[Source data]
##########
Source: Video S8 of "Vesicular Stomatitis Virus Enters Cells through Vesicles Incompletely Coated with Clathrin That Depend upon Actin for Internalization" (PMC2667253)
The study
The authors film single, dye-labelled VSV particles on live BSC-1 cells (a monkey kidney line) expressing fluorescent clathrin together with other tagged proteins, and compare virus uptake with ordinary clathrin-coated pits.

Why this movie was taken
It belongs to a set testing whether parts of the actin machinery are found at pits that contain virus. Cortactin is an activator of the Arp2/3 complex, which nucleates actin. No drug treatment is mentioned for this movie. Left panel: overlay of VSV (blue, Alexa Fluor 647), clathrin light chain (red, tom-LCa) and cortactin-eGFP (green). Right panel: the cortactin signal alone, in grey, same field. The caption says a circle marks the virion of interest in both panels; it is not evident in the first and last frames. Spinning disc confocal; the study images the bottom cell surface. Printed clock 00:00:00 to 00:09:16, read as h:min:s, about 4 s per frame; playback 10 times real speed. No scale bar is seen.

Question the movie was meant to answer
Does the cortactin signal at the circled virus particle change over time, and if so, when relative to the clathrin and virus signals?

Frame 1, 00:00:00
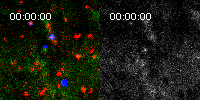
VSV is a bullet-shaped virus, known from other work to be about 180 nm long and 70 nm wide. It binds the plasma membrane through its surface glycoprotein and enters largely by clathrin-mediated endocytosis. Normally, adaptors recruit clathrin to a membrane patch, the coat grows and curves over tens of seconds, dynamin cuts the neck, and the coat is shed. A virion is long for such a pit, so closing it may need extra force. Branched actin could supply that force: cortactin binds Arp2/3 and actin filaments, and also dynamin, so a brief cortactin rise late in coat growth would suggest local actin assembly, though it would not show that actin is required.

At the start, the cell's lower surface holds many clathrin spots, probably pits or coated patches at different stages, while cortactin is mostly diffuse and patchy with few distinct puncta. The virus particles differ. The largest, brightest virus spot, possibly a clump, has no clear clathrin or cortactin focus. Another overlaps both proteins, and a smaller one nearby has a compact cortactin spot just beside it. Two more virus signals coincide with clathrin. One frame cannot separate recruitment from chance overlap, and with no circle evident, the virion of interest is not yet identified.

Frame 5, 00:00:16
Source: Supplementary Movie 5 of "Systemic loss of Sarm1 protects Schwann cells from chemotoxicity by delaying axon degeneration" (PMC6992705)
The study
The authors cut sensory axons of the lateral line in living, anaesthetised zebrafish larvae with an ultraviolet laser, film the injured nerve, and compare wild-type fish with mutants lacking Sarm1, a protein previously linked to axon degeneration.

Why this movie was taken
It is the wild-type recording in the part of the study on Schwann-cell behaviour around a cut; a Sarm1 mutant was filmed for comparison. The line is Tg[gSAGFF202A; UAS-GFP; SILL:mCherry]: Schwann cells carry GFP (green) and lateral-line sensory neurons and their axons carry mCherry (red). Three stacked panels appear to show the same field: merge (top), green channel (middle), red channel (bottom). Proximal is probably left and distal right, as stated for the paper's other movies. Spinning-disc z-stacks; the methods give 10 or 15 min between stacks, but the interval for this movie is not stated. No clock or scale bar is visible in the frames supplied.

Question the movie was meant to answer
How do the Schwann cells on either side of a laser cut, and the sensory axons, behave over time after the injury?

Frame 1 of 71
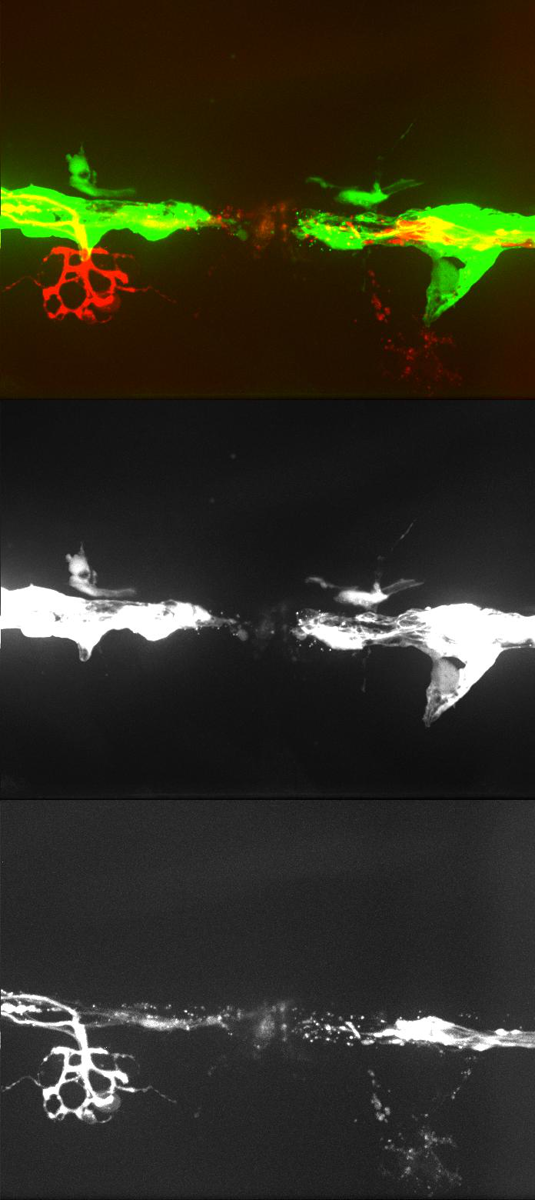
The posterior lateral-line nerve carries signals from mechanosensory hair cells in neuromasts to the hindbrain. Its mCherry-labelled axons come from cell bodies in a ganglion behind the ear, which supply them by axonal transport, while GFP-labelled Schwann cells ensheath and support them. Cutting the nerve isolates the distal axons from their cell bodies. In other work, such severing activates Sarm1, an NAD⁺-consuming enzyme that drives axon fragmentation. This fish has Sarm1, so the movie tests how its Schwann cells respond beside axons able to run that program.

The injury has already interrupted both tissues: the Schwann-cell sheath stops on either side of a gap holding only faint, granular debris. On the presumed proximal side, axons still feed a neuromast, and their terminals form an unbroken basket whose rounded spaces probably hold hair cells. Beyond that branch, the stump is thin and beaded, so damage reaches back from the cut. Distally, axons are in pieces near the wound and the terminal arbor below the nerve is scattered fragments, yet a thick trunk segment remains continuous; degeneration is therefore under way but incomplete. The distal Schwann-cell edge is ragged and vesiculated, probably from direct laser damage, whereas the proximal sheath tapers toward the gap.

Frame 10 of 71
##########
Once the pictures are set aside, repeat the data above exactly as written.

→ RESPONSE TO THE EXERCISE:
Source: Video S8 of "Vesicular Stomatitis Virus Enters Cells through Vesicles Incompletely Coated with Clathrin That Depend upon Actin for Internalization" (PMC2667253)
The study
The authors film single, dye-labelled VSV particles on live BSC-1 cells (a monkey kidney line) expressing fluorescent clathrin together with other tagged proteins, and compare virus uptake with ordinary clathrin-coated pits.

Why this movie was taken
It belongs to a set testing whether parts of the actin machinery are found at pits that contain virus. Cortactin is an activator of the Arp2/3 complex, which nucleates actin. No drug treatment is mentioned for this movie. Left panel: overlay of VSV (blue, Alexa Fluor 647), clathrin light chain (red, tom-LCa) and cortactin-eGFP (green). Right panel: the cortactin signal alone, in grey, same field. The caption says a circle marks the virion of interest in both panels; it is not evident in the first and last frames. Spinning disc confocal; the study images the bottom cell surface. Printed clock 00:00:00 to 00:09:16, read as h:min:s, about 4 s per frame; playback 10 times real speed. No scale bar is seen.

Question the movie was meant to answer
Does the cortactin signal at the circled virus particle change over time, and if so, when relative to the clathrin and virus signals?

Frame 1, 00:00:00
VSV is a bullet-shaped virus, known from other work to be about 180 nm long and 70 nm wide. It binds the plasma membrane through its surface glycoprotein and enters largely by clathrin-mediated endocytosis. Normally, adaptors recruit clathrin to a membrane patch, the coat grows and curves over tens of seconds, dynamin cuts the neck, and the coat is shed. A virion is long for such a pit, so closing it may need extra force. Branched actin could supply that force: cortactin binds Arp2/3 and actin filaments, and also dynamin, so a brief cortactin rise late in coat growth would suggest local actin assembly, though it would not show that actin is required.

At the start, the cell's lower surface holds many clathrin spots, probably pits or coated patches at different stages, while cortactin is mostly diffuse and patchy with few distinct puncta. The virus particles differ. The largest, brightest virus spot, possibly a clump, has no clear clathrin or cortactin focus. Another overlaps both proteins, and a smaller one nearby has a compact cortactin spot just beside it. Two more virus signals coincide with clathrin. One frame cannot separate recruitment from chance overlap, and with no circle evident, the virion of interest is not yet identified.

Frame 5, 00:00:16
Source: Supplementary Movie 5 of "Systemic loss of Sarm1 protects Schwann cells from chemotoxicity by delaying axon degeneration" (PMC6992705)
The study
The authors cut sensory axons of the lateral line in living, anaesthetised zebrafish larvae with an ultraviolet laser, film the injured nerve, and compare wild-type fish with mutants lacking Sarm1, a protein previously linked to axon degeneration.

Why this movie was taken
It is the wild-type recording in the part of the study on Schwann-cell behaviour around a cut; a Sarm1 mutant was filmed for comparison. The line is Tg[gSAGFF202A; UAS-GFP; SILL:mCherry]: Schwann cells carry GFP (green) and lateral-line sensory neurons and their axons carry mCherry (red). Three stacked panels appear to show the same field: merge (top), green channel (middle), red channel (bottom). Proximal is probably left and distal right, as stated for the paper's other movies. Spinning-disc z-stacks; the methods give 10 or 15 min between stacks, but the interval for this movie is not stated. No clock or scale bar is visible in the frames supplied.

Question the movie was meant to answer
How do the Schwann cells on either side of a laser cut, and the sensory axons, behave over time after the injury?

Frame 1 of 71
The posterior lateral-line nerve carries signals from mechanosensory hair cells in neuromasts to the hindbrain. Its mCherry-labelled axons come from cell bodies in a ganglion behind the ear, which supply them by axonal transport, while GFP-labelled Schwann cells ensheath and support them. Cutting the nerve isolates the distal axons from their cell bodies. In other work, such severing activates Sarm1, an NAD⁺-consuming enzyme that drives axon fragmentation. This fish has Sarm1, so the movie tests how its Schwann cells respond beside axons able to run that program.

The injury has already interrupted both tissues: the Schwann-cell sheath stops on either side of a gap holding only faint, granular debris. On the presumed proximal side, axons still feed a neuromast, and their terminals form an unbroken basket whose rounded spaces probably hold hair cells. Beyond that branch, the stump is thin and beaded, so damage reaches back from the cut. Distally, axons are in pieces near the wound and the terminal arbor below the nerve is scattered fragments, yet a thick trunk segment remains continuous; degeneration is therefore under way but incomplete. The distal Schwann-cell edge is ragged and vesiculated, probably from direct laser damage, whereas the proximal sheath tapers toward the gap.

Frame 10 of 71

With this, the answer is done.